If a propagandist can build a personalized profile of an individual’s intellectual weaknesses and craft messages to exploit them, such circumvention might be made more effective. Even worse, if individuals are indoctrinated to embrace irrationality as a part of their “education,” then (as Dr. Malone observed) these “educated” people will be even more susceptible to the influence of propaganda than the relatively undereducated “deplorables.” Not only crony internet firms, but government-controlled schools too have a lot to do with the contemporary trend towards increased susceptibility to manipulation.

Another way to address these questions is with the economic inference that one can’t benefit reliably from information derived from other people’s rationality and experiences whenever a monopolistic “gatekeeper” stands in the way. Such gatekeepers are incentivized to manufacture and selectively amplify falsehoods that better suit the gatekeeper’s interests, while preventing dissenting truth-tellers from being heard. What Dr. Malone calls “surveillance capitalism” is better described as “surveillance corporatism,” where selective subsidies, threats of regulation, immunities from lawsuits, and discrimination by privileged financial and investment firms favors government-compliant gatekeepers over competitors who happen to offer more privacy and/or fewer restrictions on speech. Interventionism has helped create the internet environment that is so hostile to privacy and to dissenting speech.

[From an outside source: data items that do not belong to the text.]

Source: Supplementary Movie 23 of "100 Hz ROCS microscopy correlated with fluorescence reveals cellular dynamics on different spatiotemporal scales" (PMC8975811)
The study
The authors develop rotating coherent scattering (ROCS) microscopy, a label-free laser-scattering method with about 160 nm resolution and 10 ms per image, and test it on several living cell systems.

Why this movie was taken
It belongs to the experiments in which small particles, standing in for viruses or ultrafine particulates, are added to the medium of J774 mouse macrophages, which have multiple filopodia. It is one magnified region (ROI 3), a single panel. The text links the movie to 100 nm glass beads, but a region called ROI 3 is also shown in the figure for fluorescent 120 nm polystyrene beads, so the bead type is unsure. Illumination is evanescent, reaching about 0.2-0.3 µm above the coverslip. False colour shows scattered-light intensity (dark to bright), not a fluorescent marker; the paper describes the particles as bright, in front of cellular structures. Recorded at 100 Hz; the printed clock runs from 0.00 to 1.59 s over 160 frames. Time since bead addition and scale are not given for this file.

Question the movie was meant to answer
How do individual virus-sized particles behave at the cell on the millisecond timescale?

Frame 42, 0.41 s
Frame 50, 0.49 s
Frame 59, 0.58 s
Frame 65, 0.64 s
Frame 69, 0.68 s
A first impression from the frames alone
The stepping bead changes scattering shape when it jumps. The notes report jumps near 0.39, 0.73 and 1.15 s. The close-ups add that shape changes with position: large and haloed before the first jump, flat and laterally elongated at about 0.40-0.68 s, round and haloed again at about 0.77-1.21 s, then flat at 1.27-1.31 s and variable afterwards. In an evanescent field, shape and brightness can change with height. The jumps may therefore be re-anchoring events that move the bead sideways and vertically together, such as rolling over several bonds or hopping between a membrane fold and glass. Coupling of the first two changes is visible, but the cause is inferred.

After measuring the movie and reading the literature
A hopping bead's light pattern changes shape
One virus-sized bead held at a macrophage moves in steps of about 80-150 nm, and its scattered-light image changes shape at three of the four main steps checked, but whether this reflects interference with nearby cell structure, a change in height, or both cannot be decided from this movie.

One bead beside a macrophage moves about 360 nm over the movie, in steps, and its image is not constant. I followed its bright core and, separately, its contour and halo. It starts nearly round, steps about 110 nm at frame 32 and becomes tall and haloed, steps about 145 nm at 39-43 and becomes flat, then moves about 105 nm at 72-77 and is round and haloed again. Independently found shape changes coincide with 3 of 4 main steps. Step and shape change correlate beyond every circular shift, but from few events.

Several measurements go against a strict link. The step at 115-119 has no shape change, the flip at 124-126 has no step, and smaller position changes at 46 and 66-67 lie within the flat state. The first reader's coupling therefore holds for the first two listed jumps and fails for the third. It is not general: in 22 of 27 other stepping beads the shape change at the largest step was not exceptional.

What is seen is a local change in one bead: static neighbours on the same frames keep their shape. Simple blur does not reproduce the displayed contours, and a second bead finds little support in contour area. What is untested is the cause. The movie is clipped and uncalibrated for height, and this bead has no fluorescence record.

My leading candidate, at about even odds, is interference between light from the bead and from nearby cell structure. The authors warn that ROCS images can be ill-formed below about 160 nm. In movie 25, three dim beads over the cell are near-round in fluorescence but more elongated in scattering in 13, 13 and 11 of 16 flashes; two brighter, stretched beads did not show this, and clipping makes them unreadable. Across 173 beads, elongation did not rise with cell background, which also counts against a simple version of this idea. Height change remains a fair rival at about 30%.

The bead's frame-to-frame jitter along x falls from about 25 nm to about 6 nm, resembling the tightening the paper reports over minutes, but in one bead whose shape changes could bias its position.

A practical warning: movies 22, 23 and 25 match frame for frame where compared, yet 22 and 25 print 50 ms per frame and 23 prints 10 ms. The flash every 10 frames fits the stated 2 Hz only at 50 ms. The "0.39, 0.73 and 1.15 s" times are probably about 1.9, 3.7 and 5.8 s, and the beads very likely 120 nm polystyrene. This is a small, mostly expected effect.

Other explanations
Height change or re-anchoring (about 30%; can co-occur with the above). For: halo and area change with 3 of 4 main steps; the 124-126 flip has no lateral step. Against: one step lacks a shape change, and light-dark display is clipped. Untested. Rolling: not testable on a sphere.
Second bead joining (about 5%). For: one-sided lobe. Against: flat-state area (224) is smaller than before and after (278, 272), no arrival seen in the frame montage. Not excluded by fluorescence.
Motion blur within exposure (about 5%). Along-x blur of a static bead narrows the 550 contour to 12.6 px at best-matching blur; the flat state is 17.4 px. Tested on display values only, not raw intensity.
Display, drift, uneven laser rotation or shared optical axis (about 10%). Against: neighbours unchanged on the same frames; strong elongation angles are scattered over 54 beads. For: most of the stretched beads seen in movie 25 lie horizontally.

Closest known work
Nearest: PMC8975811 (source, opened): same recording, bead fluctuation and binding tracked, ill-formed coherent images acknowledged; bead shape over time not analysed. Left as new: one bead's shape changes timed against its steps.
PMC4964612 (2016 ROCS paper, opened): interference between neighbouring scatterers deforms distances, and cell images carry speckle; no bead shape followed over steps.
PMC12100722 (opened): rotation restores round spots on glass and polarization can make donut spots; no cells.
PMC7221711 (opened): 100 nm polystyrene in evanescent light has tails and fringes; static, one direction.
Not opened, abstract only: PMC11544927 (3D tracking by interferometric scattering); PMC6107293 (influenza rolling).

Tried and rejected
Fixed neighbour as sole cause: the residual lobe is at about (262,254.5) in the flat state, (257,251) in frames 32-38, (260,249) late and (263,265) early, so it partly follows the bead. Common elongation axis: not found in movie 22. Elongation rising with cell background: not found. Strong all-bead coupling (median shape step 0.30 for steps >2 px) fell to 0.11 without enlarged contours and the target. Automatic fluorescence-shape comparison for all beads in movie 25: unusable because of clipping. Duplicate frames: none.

What manipulative “psywar” techniques boil down to is centralizing control over the flow of information and undermining the confidence that individuals have in using their own faculties to sense, feel, think, and act for themselves. Dr. Malone’s observations about attempts by elites to engineer free-floating anxiety, a sense of unreality, a hypnotic adherence to charismatic authority figures, etc., on a global scale in connection with the Covid pandemic response speak directly to these points.

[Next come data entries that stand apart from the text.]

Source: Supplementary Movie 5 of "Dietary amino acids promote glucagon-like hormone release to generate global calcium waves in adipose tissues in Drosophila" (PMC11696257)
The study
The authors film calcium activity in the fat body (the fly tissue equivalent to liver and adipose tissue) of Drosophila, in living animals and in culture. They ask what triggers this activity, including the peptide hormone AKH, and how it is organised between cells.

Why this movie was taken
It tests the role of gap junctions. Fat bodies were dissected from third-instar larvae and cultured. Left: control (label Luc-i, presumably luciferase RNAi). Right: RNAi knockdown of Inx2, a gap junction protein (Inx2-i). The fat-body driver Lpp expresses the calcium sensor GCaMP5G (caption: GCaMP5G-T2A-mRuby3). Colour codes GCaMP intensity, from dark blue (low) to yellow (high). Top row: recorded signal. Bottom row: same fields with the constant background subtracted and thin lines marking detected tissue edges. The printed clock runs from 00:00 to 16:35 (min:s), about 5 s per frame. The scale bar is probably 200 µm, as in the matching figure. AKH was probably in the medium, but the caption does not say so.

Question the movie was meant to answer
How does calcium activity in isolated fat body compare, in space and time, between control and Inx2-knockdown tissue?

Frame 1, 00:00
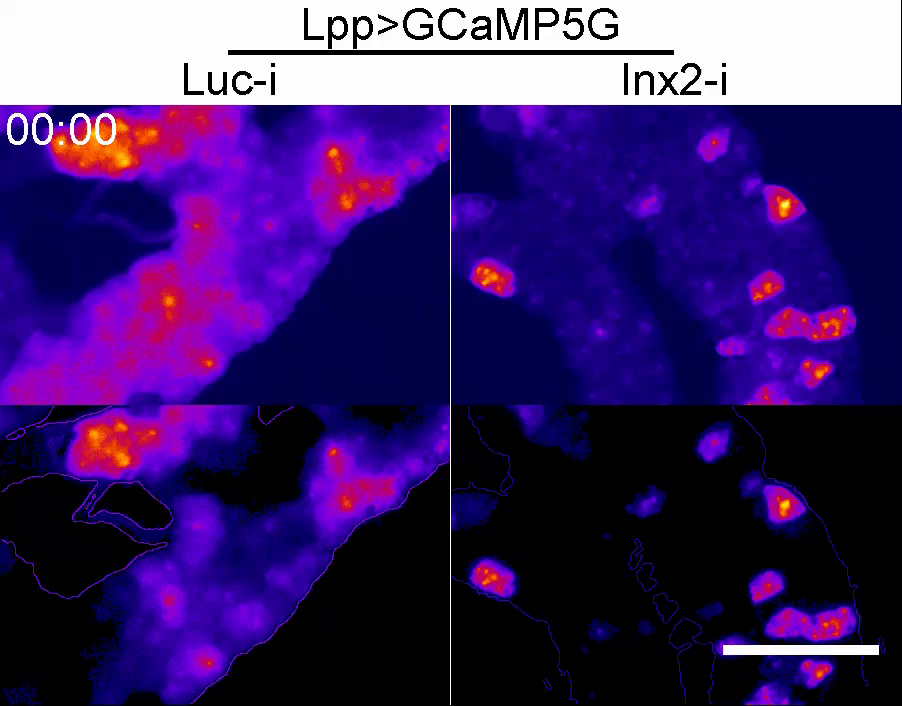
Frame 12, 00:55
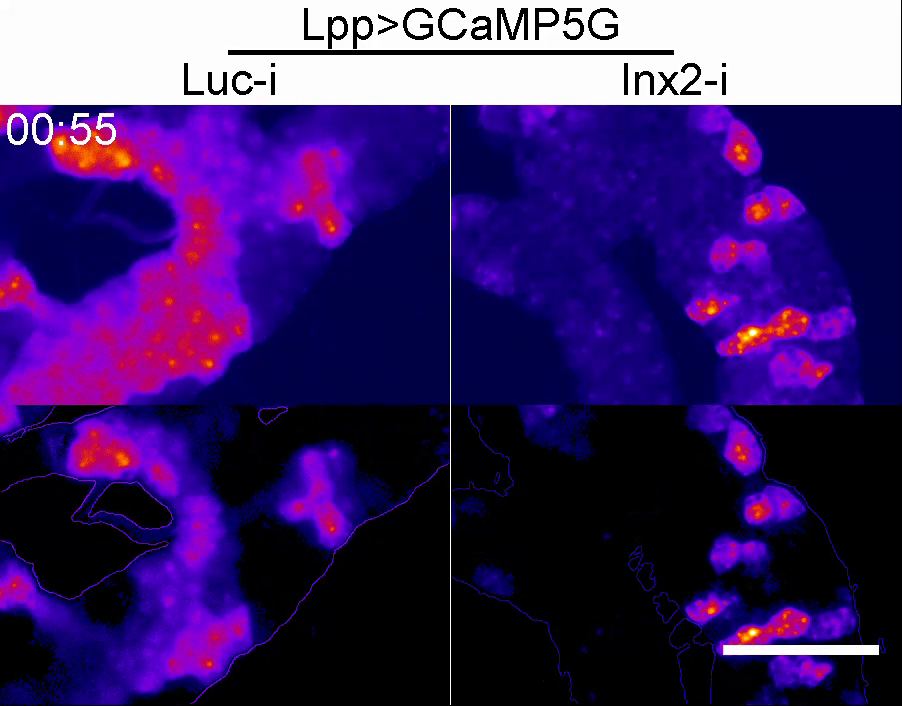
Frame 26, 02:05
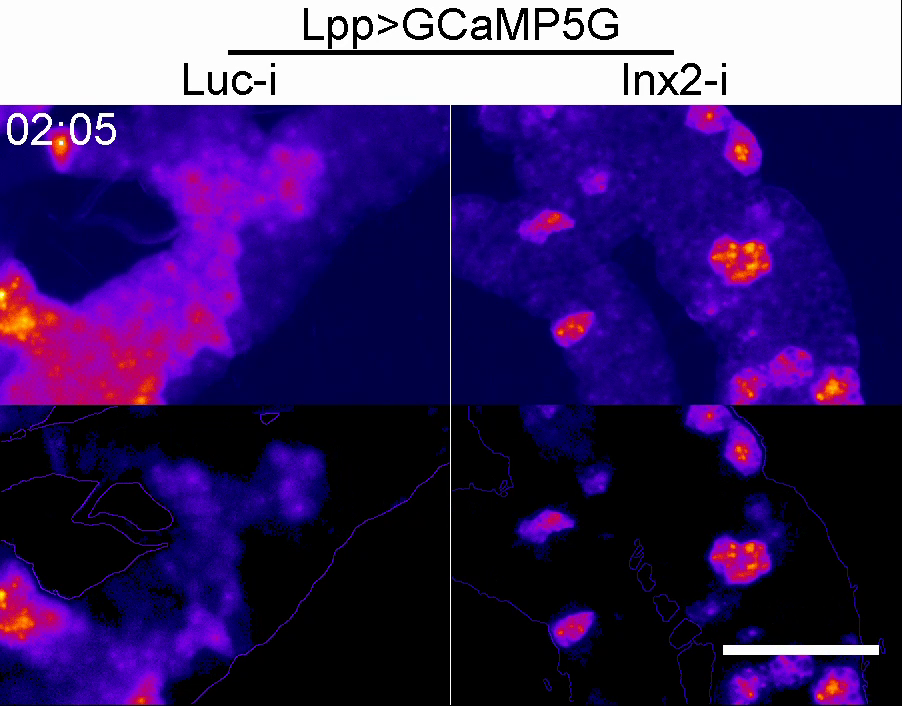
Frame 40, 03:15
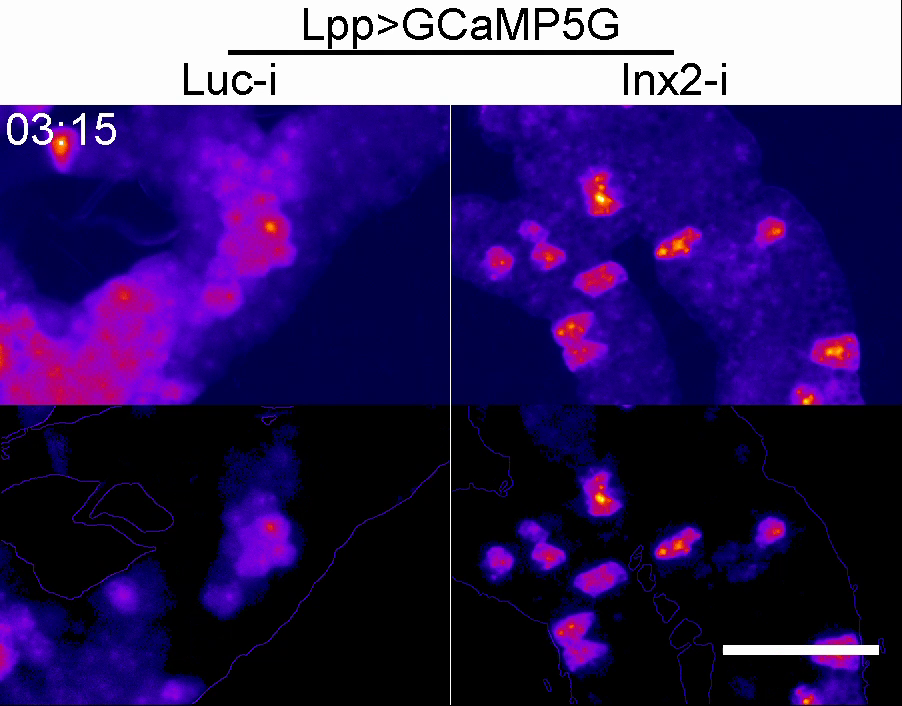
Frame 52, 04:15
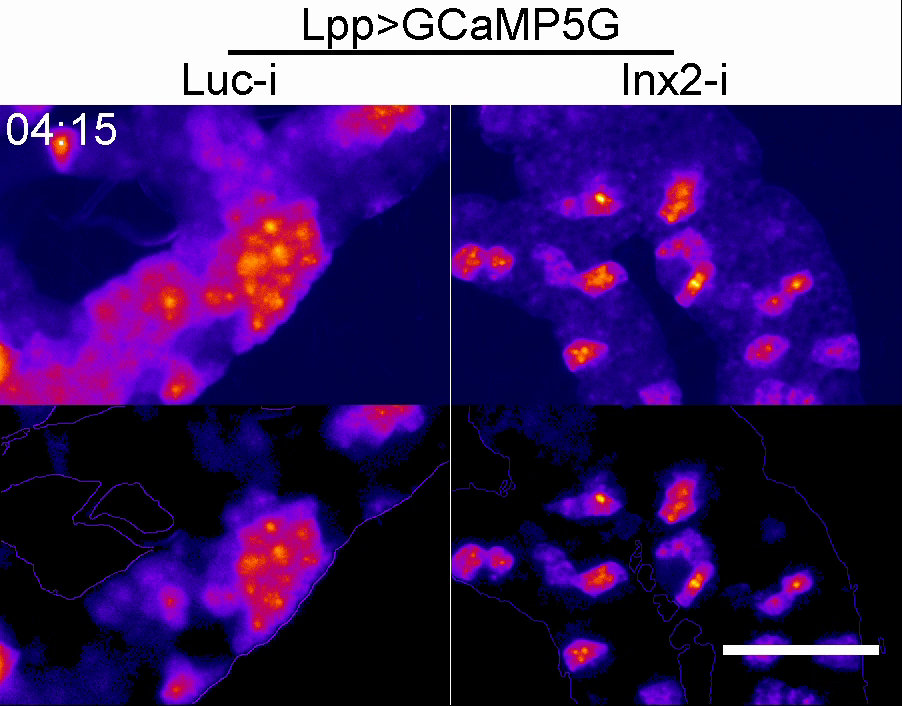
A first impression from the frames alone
Knockdown firing looks random cell by cell, but overall activity shifts slowly from lobe to lobe. Seen: active knockdown cells are mainly in the right lobe at 00:00 to 01:25. They are mainly in the left lobe and near the cleft head around 03:15, and in the joining block around 06:45. They crowd the right lobe again at about 08:25 to 09:25, then favour the left lobe and cleft head around 11:50 to 12:15. The notes describe local exchange and replay but not this regional rhythm. Inference: losing Inx2 may scramble timing between neighbours while leaving a coarse phase gradient across the tissue. A secreted signal, weak residual coupling, or different hormone arrival times at the start followed by uncoupled cycling could each do this.

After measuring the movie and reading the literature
Lobe-to-lobe shift fits scattered, repeating cells
When gap junctions are knocked down in cultured fly fat, activity does favour one lobe and then the other, but in the one tissue filmed this is no larger than scattered patches of cells, most repeating after 6 to 9 minutes (40 of 60), would give by chance.

What cannot be tested comes first: there is one larval knockdown tissue, about two cycles, and no hormone wash-in from different sides. The conclusions cover this tissue only.

The first reader saw firing in Inx2-knockdown fat move slowly from right lobe to left and back, and suggested a coarse phase gradient that outlives gap-junction loss.

The description is largely right. At 00:55 none of the left lobe was active against 23% of the right; at 03:15, 19% against 11%; at 09:25 the right led again, 25% to 7%; at 12:15 the left, 23% to 9%. Between about 4 and 8 min, however, both lobes rose together.

The replay has an ordinary source. Of 60 patches about the size of a cell, 40 have an interval of 6-9 min, and the whole pattern resembles itself after 7.9 min. Thirteen of 15 right-lobe patches active at the start fired again at 8:25-9:25, where 7 were expected; on the left it was 3 of 6, too few to judge. A chance imbalance would thus tend to return once.

The reader's own refutation test was met. Shuffling the traces over the tissue gives lobe differences as large as those seen (p=0.85 with 60 patches, 0.59 with 97; 0.32-0.97 across thresholds), and recurrence is not exceptional.

Some measurements went the other way. With 97 patches, lobe phases differ at p=0.03-0.05 and a gradient reaches p=0.002. Small patches can split one cell and count it twice. With short-range correlation preserved, these become p=0.23-0.34 and 0.30-0.61; among patches at least 60 µm apart the effect is also absent, while control tissue still passes in 80-92% of subsamples. A weak gradient is not excluded. A single whole-field peak near 7 min also exceeds random timing and stays unexplained.

My reading, about 80% likely, is scattered oscillators with similar periods plus neighbour-range correlation. That the neighbour part reflects leftover coupling is inference: about 12% of Inx2 message remains and small spreading events are visible. Adult knockdown tissue shows no regional imbalance, but no replay either.

The source paper plots the ingredients: independent AKH responses (Supp. Fig. 6D) and period distributions (Supp. Fig. 7C). This movie is slower than that plot: 22 of 62 intervals lie within 250-430 s. No figure I opened compares lobes. What is left as new is only a negative result.

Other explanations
1. Weak coarse phase gradient, for example from hormone arrival. For: plain plane-wave p 0.002-0.094; first peaks earlier on the right (median 2.0 vs 5.7 min). Against: p 0.30-0.61 with short-range correlation preserved; fitted wavelength unstable, about 370 or 740 um by patch size. The needed test, AKH washed in from different sides in several tissues, cannot be run; the time of AKH addition in this movie is not given. About 10%.
2. Residual coupling carrying order across a lobe. For: spreading multi-cell blocks, frames 74-86; 0-60 um excess; Inx2 message about 12% of control, read from the graph. Against: no excess trace correlation at 60-300 um. Plausible for small clusters; about 6% for the lobe shift.
3. Secreted paracrine signal. Against: as in 2; added ATP gave no waves in the paper. Other signals untested. About 2%.
4. Display, focus or drift artefact. Against: no duplicated frames, good look-up fit, patch-shaped events. Drift was not measured separately. About 2%.

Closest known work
Nearest: PMC11696257 (source; opened). Same tissue and knockdown; reports independent AKH responses, longer periods and low neighbour correlation. Left as new here: only the negative test of lobe-scale order in one movie. PMC5226819 (opened, selected passages): model cells without gap-junction coupling evolve independently; cites asynchronous oscillations in low-Cx26 GT1-7 cells; same principle, other cells. PMC5317010 (opened by word search only, no match for Inx2): wing-disc oscillations. Search abstracts only: PMC4980486, PMC6180170, PMC11213180 (preprint). No search result described a lobe rhythm in uncoupled fat body.

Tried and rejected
Thresholds 20-60, patch sizes 40, 64, 90 bins, periods 6.8-8.2 min. Random time-shift null (97 patches): L-R SD p=0.51, L-R recurrence p=0.078, left p=0.093, right p=0.062, joining block p=0.001; 60 patches 0.85, 0.17, 0.35, 0.28, 0.12. Joining block against place shuffle p=0.053 and 0.24; one multi-cell event dominates. Within-lobe gradients p=0.11 right, 0.70 left. Pixel onset times in successive cycles correlate at only 0.33 (control 0.57), in windows that cut some cycles. Patches come from clustering traces: large ones can merge synchronous neighbours, small ones can split a cell and inflate short-range correlation. The thinned test has about 20 patches and less power than the full one.

However, we have also witnessed widespread grass-roots opposition to “psywar” narratives and censorship emerging, some of it inspired by Dr. Malone himself when he famously broadcast his observations about “mass formation” on Joe Rogan’s podcast. The good news is that the self-evident truth of each person’s purposefulness implies that each of us still has the power to keep our own beliefs and values anchored in our own rational understanding of the world, regardless of whatever nonsense we are fed. The empirical evidence that points to censorship and gaslighting have not become universal yet, let alone having spawned a global backlash.

Looking forward to a society based on liberty and peacefully-acquired ownership rights, such widespread threats to privacy and free speech aren’t likely to arise. Market competition may incentivize profit-seeking businesses to create internet services that better promote our free speech and privacy. To be sure, free competition by itself is not an ironclad guarantee against malignant influence. Falsehoods—whether manufactured by propagandists serving their own interests or spontaneously arising and propagating through a process of cultural evolution—will always be competing against truths that spring from one’s own intellect, from truth-tellers combatting the falsehoods, or from received traditions that happen to reflect the reasoned wisdom of prior generations.

It is still up to each individual actor to take an active role in continually improving their own beliefs and evaluative principles, always honing their generation of ex ante utility scales to better optimize their ex post experiences of satisfaction. The ultimate responsibility for guarding against deception and manipulation and for achieving such personal moral progress rests with each individual. First, one must understand and cherish open, rational discourse and selective disclosures of personal information before markets can properly align information flows to one’s needs.